Стась сперва ощутил холод, потом боль – и от холода и боли проснулся. Он заснул прямо в часовне – старой, с темными пятнами от сорванных икон, затянутой паутиной. Осторожно сел, поглядел на прорезавшие темноту утренние лучи. Солнце…
Он выбрался из часовни и долго смотрел на поросшие беспорядочным кустарником развалины старого господского дома.
То, что вчера он видел из окна, оказалось и впрямь желто-серой пустошью, что тянулась под чистым рассветным небом до самого леса. Старик не соврал – прямо в лесу Стась вдруг наткнулся на старую, но еще вполне разбираемую дорогу. Наверное, о ней и вправду мало кто знал. На Пинск так на Пинск – там тоже должны быть отряды…
Он шагал по ней весь день, мельком вспомнив об обещанном стариком коне и провианте. Что ж; по крайней мере, рана оказалась чистой и не слишком болела.
Это сон, сказал он себе. Сон. Не было ничего.
Уже под самую ночь, выбившись из сил, Стась разглядел вдали огоньки какого-то хутора. Повезло: прямо на дороге он увидел девчонку лет двенадцати. Что-то она поздно идет из деревни… Неужто одна из своих?
Он выбрался из придорожных зарослей:
– Не пугайся меня… Скажи, немцы есть в деревне?
Та отпрянула:
– Дядько, вы кто?
– Свой я, говорю – не пугайся. Ты про немцев скажи…
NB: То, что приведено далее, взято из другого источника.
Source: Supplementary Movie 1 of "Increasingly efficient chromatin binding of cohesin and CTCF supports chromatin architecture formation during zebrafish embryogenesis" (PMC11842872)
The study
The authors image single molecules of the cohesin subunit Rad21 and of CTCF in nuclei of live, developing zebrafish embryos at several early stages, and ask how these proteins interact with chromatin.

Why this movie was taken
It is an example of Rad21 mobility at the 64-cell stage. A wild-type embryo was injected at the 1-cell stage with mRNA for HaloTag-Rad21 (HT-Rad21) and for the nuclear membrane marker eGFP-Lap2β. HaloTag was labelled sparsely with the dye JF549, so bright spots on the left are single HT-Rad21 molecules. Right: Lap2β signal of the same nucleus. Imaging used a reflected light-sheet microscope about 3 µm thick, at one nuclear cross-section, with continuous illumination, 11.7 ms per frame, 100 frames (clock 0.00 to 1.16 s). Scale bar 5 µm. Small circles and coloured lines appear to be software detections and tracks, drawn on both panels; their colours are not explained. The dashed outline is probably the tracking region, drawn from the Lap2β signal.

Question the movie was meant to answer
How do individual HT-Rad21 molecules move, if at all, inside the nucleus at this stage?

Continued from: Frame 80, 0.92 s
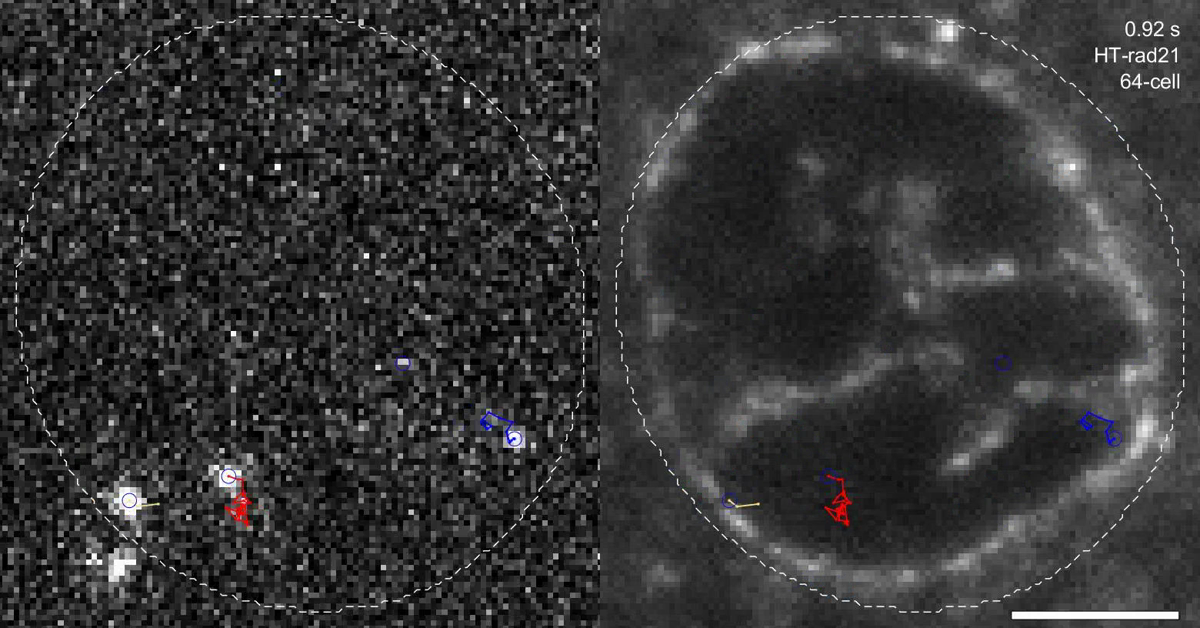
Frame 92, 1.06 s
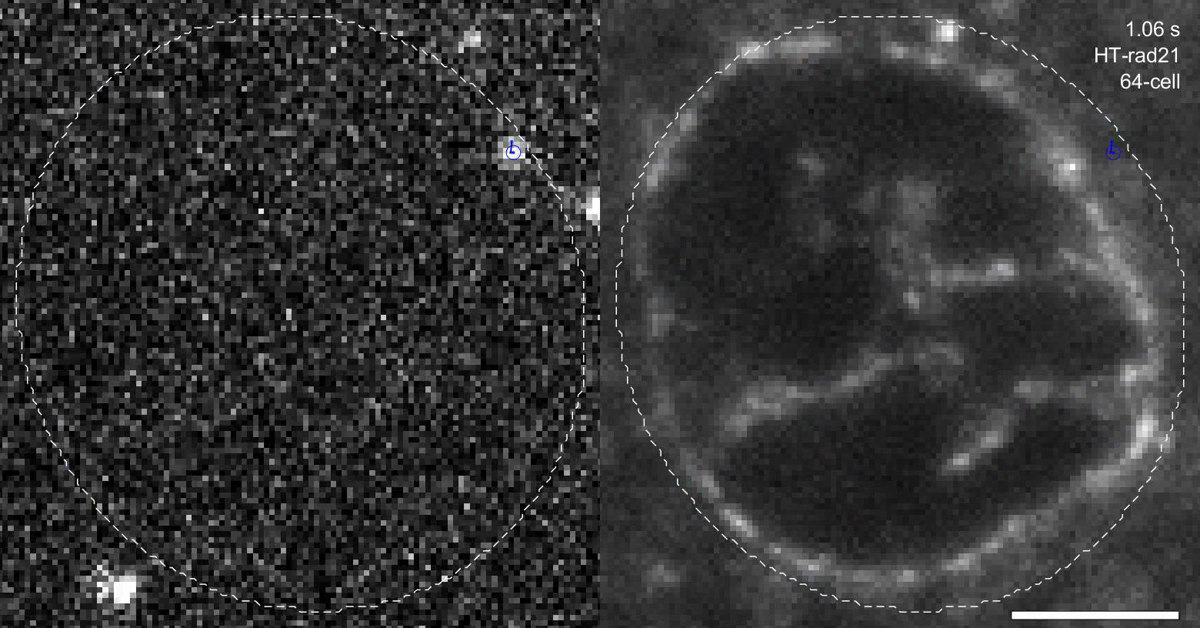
HT-Rad21 has no clear signal left inside the nucleus by 1.06 s, because its most stable molecule goes too. High in the upper-left chamber, the dim bound-like molecule holds its site until about 1.04 s, then falls to background within an exposure or two, as expected for one dye. That is about 1.0 s at a site drifting only some 0.3 µm; bleaching, defocus or unbinding could end it, so the dwell is a lower limit. The wider emptying probably reflects bleaching and exit from the section, rather than nuclear export.

The lower-chamber molecule never returns to its former patch. It moves about 0.8 µm between 0.95 and 0.97 s, covers roughly another 1 µm by 1.02 s, then slows near the central partition, dims and is lost. Slowing over two or three exposures cannot show recapture. The molecule at the lower-left rim turns about 0.8 µm inward before vanishing, giving no support for export. The lower-right one stays within about 0.5 µm and is lost by 0.99 s.

The remaining bright molecules lie outside the Lap2β rim. One beyond the lower-left outline persists throughout, often in small steps, so slow motion alone does not require chromatin. The tracked one at the upper right lies about 1.4 µm outside the rim, probably in cytoplasm, although inside the dashed outline.

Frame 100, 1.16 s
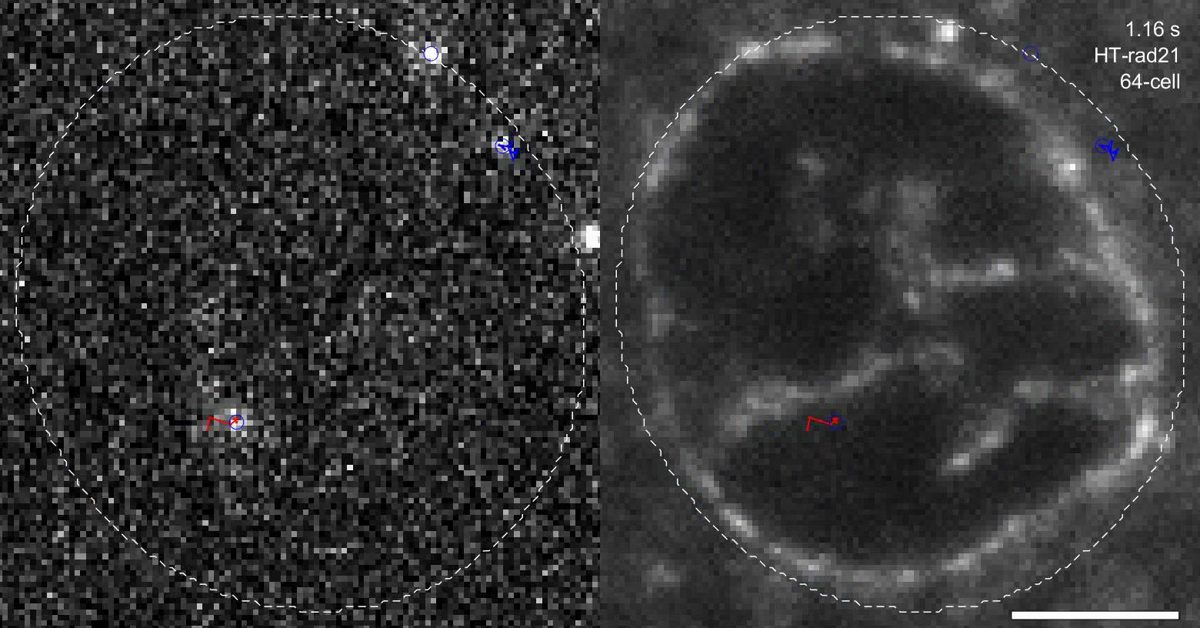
HT-Rad21 is still present in the nucleus: one molecule appears in the lower-left chamber, just below the central Lap2β partition. It is seen from 1.09 s, within about 0.2 µm of where the lower-chamber molecule was lost some 0.04 s earlier, so it is probably the same molecule back from a dark state or from out of focus, with a newcomer less likely. It travels about 0.7 µm in steps of 0.3-0.4 µm by 1.12 s, then stays within roughly 0.3 µm until 1.16 s, broadening at the end. Slow diffusion followed by a brief chromatin contact fits, but so does a chance pause. The empty moment at 1.06 s did not mean depletion.

Outside the Lap2β rim, the upper-right molecule remains within about 0.6 µm, and another drifts about 1.3 µm, ending at the dashed outline. Probable cytoplasmic Rad21 can therefore look confined and enter the tracked region.

Overall, most nuclear HT-Rad21 here wanders or pauses briefly. Only one molecule looks convincingly bound, a dim one that held its site for about 1 s, and bleaching and the short clip hide any longer residence. Whether it is loop-extruding or cohesive cohesin cannot be read from its motion.

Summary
Maternally supplied cleavage-stage nuclei cycle rapidly, probably leaving cohesin little time to load; in mouse stem cells cohesin takes about 33 min to find a site and stays about 22 min (PMC5446243). In this 64-cell nucleus, already enclosed by Lap2β-marked membrane and still internally partitioned, sparse HT-Rad21 shows a mixture of mobilities. Most molecules wander by a few tenths of a micrometre per exposure, reverse direction and pause for tens of milliseconds. One slows near the short right-hand partition, strays by 0.33 s, comes back close to the same place by 0.41 s and is lost after 0.63 s. A 2 µm streak at 0.50 s fits faster diffusion. One dim molecule high in the upper-left chamber is different: it holds its site from 0.01 to about 1.04 s, drifting only some 0.3 µm, then vanishes abruptly. Nuclear signals thin out and are absent at 1.06 s, probably through bleaching and exit from the section, but one molecule is seen again from 1.09 s. Loop extrusion and cohesion cannot be read from these tracks.

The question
Largely answered for this nucleus. HT-Rad21 clearly moves: most nuclear molecules are mobile, many slowly and with temporary confinement, while very few stay still. The wandering tracks at 0.15, 0.36 and 0.60 s show this, as does the jump toward the left rim at 0.42-0.44 s; the steady dim molecule shows the other extreme. Bright nuclear molecules shift by a median of about 0.5 µm over four exposures here, against about 0.14 µm in the paper's shield-stage example, where most visible HT-Rad21 stays put. These are single nuclei, but the same measure does detect stillness when it is common. Neighbours move independently, which excludes whole-nucleus drift. Chromatin binding is inferred from stillness. Residence times remain unknown because bleaching, blinking and a 1.16 s clip cut tracks short. Fast molecules blur and are under-detected, and some tracked signals are probably cytoplasmic, so bound fractions cannot be estimated from this nucleus.

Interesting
1. The molecule near the short partition keeps to a patch about 1.5 µm wide for roughly 0.5 s despite frequent steps of 0.2-0.5 µm. Its mean squared displacement levels off near 0.7 µm² by 0.28 s, whereas the wanderer in the lower-left chamber reaches about 3.9 µm². The patch lies between two Lap2β partitions, so membrane crowding or repeated chromatin contacts could retain it. Confidence is moderate for confinement, low for cause. Compare free HaloTag-NLS and non-binding Rad21 in partitioned and smooth nuclei, with simultaneous Lap2β imaging, since the membrane picture here is static.

2. The one bound-like molecule is only about a third as bright as the mobile ones, so the marked track breaks into pieces that look like separate short episodes although its signal is continuous. Its abrupt end fits a single dye, and its dimness may mean it lies at the edge of the section. Confidence is high that the site stays occupied for about 1 s, moderate that one chromatin-bound Rad21 explains it. Longer time-lapse imaging with dark intervals, and HaloTag-H2B as an immobile reference, would test this.

3. Bright, slow signals persist outside the Lap2β rim, as at 0.60 and 1.16 s. Rad21 might associate with cytoplasmic structures or aggregates, or they might be dye particles. Confidence is high for location, low for identity. Test with dye-only embryos, HaloTag alone and endogenously tagged Rad21.

Теперь девчонка смотрела совсем нехорошим взглядом:
– Дядько… Какие немцы? Нет уже немцев давно.
– Как… нет?
– Дак… все. Война-то кончилась, какие немцы?
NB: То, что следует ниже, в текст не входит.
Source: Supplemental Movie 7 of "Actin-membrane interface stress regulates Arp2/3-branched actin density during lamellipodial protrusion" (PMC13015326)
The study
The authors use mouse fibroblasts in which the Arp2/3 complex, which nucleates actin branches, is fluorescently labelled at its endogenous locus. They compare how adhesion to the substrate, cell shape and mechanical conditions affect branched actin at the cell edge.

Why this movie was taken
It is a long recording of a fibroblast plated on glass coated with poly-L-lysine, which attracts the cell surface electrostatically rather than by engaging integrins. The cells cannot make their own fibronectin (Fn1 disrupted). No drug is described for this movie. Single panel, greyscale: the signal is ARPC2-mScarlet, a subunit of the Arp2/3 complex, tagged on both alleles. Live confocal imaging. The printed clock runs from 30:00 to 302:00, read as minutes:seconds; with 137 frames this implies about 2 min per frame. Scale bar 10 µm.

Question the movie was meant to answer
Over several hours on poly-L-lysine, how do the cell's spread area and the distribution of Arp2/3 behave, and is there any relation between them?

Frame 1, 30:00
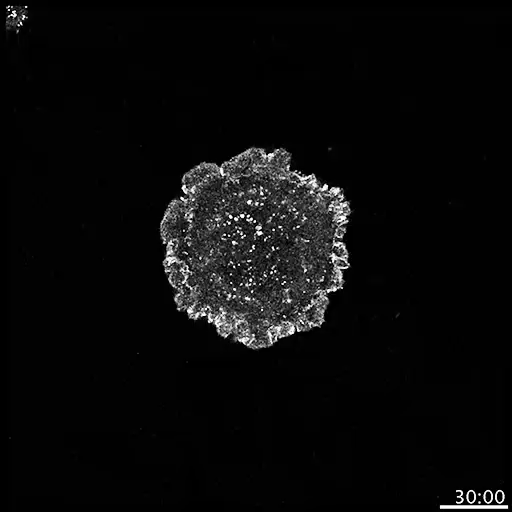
This fibroblast is spreading against a surface that holds it by charge, so it can gain contact area without the usual integrin grip. Normally Rac activates the WAVE complex at the membrane, WAVE switches on Arp2/3, and Arp2/3 nucleates branches whose growing filaments push out a lamellipodium. Integrin adhesions feed Rac and couple the network to the substrate, while myosin contractility and membrane tension oppose spreading. Poly-L-lysine, with no fibronectin made by the cell, removes much of the integrin input, although serum or other matrix proteins could restore some. The movie asks whether Arp2/3 placement changes as spread area changes over hours. ARPC2 reports where the complex is, not filament density or nucleation rate.

At 30 minutes the cell is unpolarised, a near-round disc roughly 28–30 µm across (about 635 µm²). Arp2/3 is enriched around the whole perimeter, but not as one smooth band: the margin is broken into lobes a few micrometres wide, many with bright rims and bright clefts between them. These are probably small, competing lamellipodia or ruffles; flattened blebs rebuilding their cortex could look similar, and one frame cannot separate them. Bright puncta beneath the cell centre are probably Arp2/3 on endosomes or at endocytic sites, a pool separate from the edge.

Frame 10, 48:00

– Подожди… Как это – кончилась? Когда?
– Дак в мае же еще.
– Врешь, – только и смог он сказать.
– Да честное пионерское! Дядько… да вы небось контуженый, да?
– В мае. – Стась тяжело сел прямо на дорогу. – А сейчас – что? Какой год?
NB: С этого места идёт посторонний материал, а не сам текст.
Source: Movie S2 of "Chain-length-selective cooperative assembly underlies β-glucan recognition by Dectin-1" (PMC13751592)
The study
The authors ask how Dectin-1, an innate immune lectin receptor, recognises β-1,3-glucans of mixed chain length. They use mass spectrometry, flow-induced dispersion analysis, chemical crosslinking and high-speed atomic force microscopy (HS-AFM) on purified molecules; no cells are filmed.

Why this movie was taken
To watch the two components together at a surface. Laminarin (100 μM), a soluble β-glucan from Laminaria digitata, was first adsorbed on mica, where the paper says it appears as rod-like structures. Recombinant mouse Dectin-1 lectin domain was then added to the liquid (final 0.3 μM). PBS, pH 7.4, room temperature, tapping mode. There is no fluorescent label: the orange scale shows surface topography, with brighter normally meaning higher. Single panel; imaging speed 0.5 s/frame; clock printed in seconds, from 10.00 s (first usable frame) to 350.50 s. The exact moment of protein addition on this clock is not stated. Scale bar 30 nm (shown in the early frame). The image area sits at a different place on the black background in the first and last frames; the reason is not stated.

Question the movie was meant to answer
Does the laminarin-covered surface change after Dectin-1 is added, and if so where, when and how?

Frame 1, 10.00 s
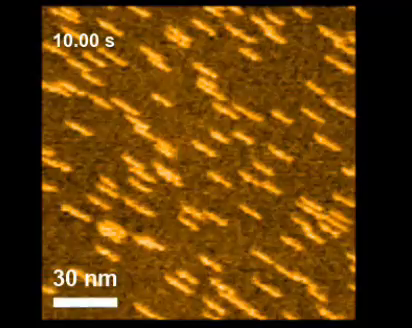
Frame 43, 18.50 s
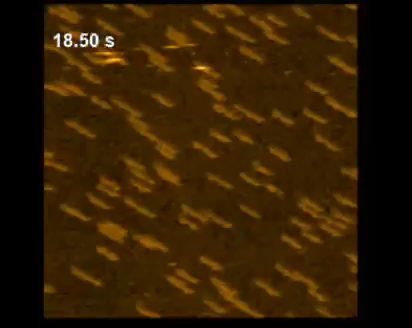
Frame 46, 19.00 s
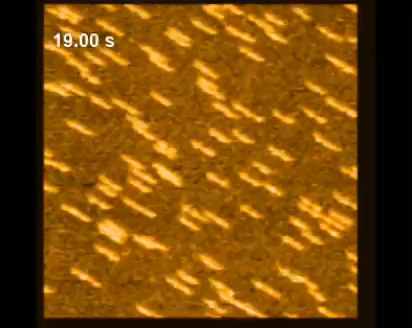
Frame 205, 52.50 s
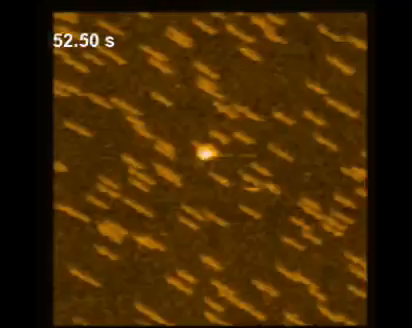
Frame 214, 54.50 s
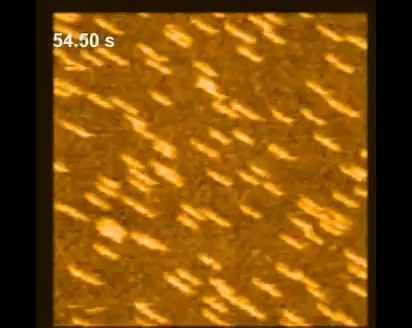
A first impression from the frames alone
Capture keeps accelerating although visible ligand does not increase. Seen (notes' counts): visits rise from about 0.3 to 6 per second, with a steep part after about 326 s, while over half the visits still appear in one sampled scan. Visible rods are constant or decreasing. Simple binding to fixed sites from well-mixed protein should slow towards a plateau (established knowledge). Inference: either protein is still mixing into the imaged volume, or something autocatalytic is happening, such as soluble oligomers forming with desorbed laminarin, or bound domains recruiting others.

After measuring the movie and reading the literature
Protein keeps landing faster, probably still mixing in
In one recording, an immune receptor landed on a sugar-coated surface ever faster for almost six minutes after it was added, also far from receptors already bound, which suggests, without proving, that protein was still reaching the surface.

What cannot be settled here comes first. There is one laminarin time course, no premixed or flow control, and no laminarin-only movie, so protein at the surface was never measured. The cause below is inferred.

The acceleration itself is seen. With per-frame brightness scaling removed, blobs per scan go from under one before 90 s to about two at 150-230 s and 23 in the last 20 s. The slope pauses at 190-230 s, then climbs to 0.08, 0.17 and 0.55 per second; a fixed patch of surface agrees. Visible rods do not increase. The reader's claim that over half of visits last one scan fails late: 39% are new at 330-351 s.

The reader offered mixing or autocatalysis. If bound domains recruited others, arrivals should gather near bound ones as coverage grows. The near-to-far ratio instead falls from 4.2 to about 1.15, although near arrivals still exceed a time-shifted control in five of six windows. The 599 arrivals at least 20 nm from any blob in the preceding sampled scan rise about 45-fold. The 511 brief streaks on bare mica, in blob-free scan lines, rise 38-fold. Events thus multiply where no neighbour was seen, and streaks where no rod is visible. With dwell times of 0.44-5 s from the paper, occupancy at constant protein should settle within seconds, so a rise over 340 s most simply means more protein arriving. The clock is time since addition.

Several measurements pull the other way. After the splice streaks rise 9-fold and isolated arrivals 16-fold, and between 150-190 and 230-270 s streaks stay flat while isolated arrivals triple. Late streaks are few (19, then 10). A simple diffusion front fits worse than an exponential. The top third of the field drops in the last window. Isolated blobs keep their size to 300 s and then look larger, so late soluble oligomers remain possible. I put supply as main driver at 0.7.

Movie S4 and Fig. S4A show a similar lag and rise on another glucan. The source says only that spots gradually increased, with stills. The nearest paper, on cytochrome c, reports a 340 s delay ascribed to diffusion, transient visits, then an exponential rise read as cooperative. This is a new case of that pattern. The practical point is narrow: this movie's rise is not by itself evidence of cooperative assembly. The paper's dwell-time evidence is not tested here.

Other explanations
1. Recruitment by bound neighbours as main driver (about 0.08). For: near share, observed vs time-shifted control, 0.175/0.050, 0.085/0.060, 0.212/0.123, 0.286/0.234, 0.335/0.336, 0.535/0.429 (the last control had fewer blobs, 18.5 vs 23.1); 331 near of 1010 near-plus-far arrivals. Against: relative excess shrinks as the rise steepens; isolated arrivals and mica streaks rise too. Limits: 'near' was by distance, not by same rod; neighbours in unsampled scans or in the same scan were not excluded; one molecule hopping looks the same.
2. Soluble oligomers with desorbed laminarin as main driver (about 0.08). For: would raise events everywhere; visible rods fall late; isolated blobs reach 3.67 rod units and 67 nm2 by 330-351 s. Against: height 3.2-3.4 and area about 55 nm2 stay flat from 130 to 300 s while arrivals rise severalfold. Not excluded.
3. Imaging change: tip, force, scan noise (about 0.10). For: streaks can be scan noise; scan quality worsens at the end. Against: autoscaling is normalised out, the fixed region agrees, full blobs rise as well as streaks.
4. Other, including new sites invisible on mica (about 0.04).
Separate contributor: longer stay beside neighbours, reported by the source. Share seen again in the next scan rises 0.39 to 0.61 from 130 s on, about 1.6-fold; this acts on occupancy, not on isolated arrival.

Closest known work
PMC4324961 (opened, passages) is nearest: HS-AFM of cytochrome c on a coated electrode. Adsorption starts about 340 s after injection, ascribed to diffusion to the surface; early molecules vanish quickly; then roughness rises exponentially, read as cooperative, then saturates. Same: delay, transient visits, accelerating rise over minutes. Differs: electrode, not glycan rods; saturation reached. Left as new here: the same pattern for Dectin-1 on laminarin, plus separation of isolated from neighbouring arrivals.
PMC7545167 (opened, passages): HS-AFM septin growth peaking near 80 s, with templating; stable filaments.
PMC7496922 (opened, passages): the scanning tip dissociates bound protein and hinders binding; no accelerating arrival in passages read.
PMC4634505 (opened, passages): model of diffusion-limited adsorption with early rising rate while protein is secreted; not AFM.
PMC13751592: source, opened.

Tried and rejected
Autoscaling, frame drift and threshold choice as causes of the rise: normalised heights, a fixed region and two detection settings agree. Simple erfc front and 3-D point source: worse than an exponential, so no transport law is claimed. First blob counts overcounted rod-edge residuals late; tightened. S4 streak count not brightness-normalised, directional only. Failed scripts rerun.

– Так октябрь же вон… Сорок пятый. А что ж вы… Где вы были-то?
– Заночевал, – проговорил он медленно. – В одной усадьбе.
Он разжал руку, которую всю дорогу сжимал в кулак. На ладони лежал тряпичный мешочек – когда Стась развязал его, в руку выскользнул мягкий блестящий локон.
– Это ж надо ж, – сказала девочка. – А ваши-то небось думают, что без вести пропавший! Вот им радости будет! Так, может… может, и мой папка вернется еще, раз так…
Она стояла над ним и смотрела ясно и чисто – как Богородица в заброшенной часовне. Стась зажал локон в кулаке.
– Конечно, вернется, – сказал он. – Куда он денется.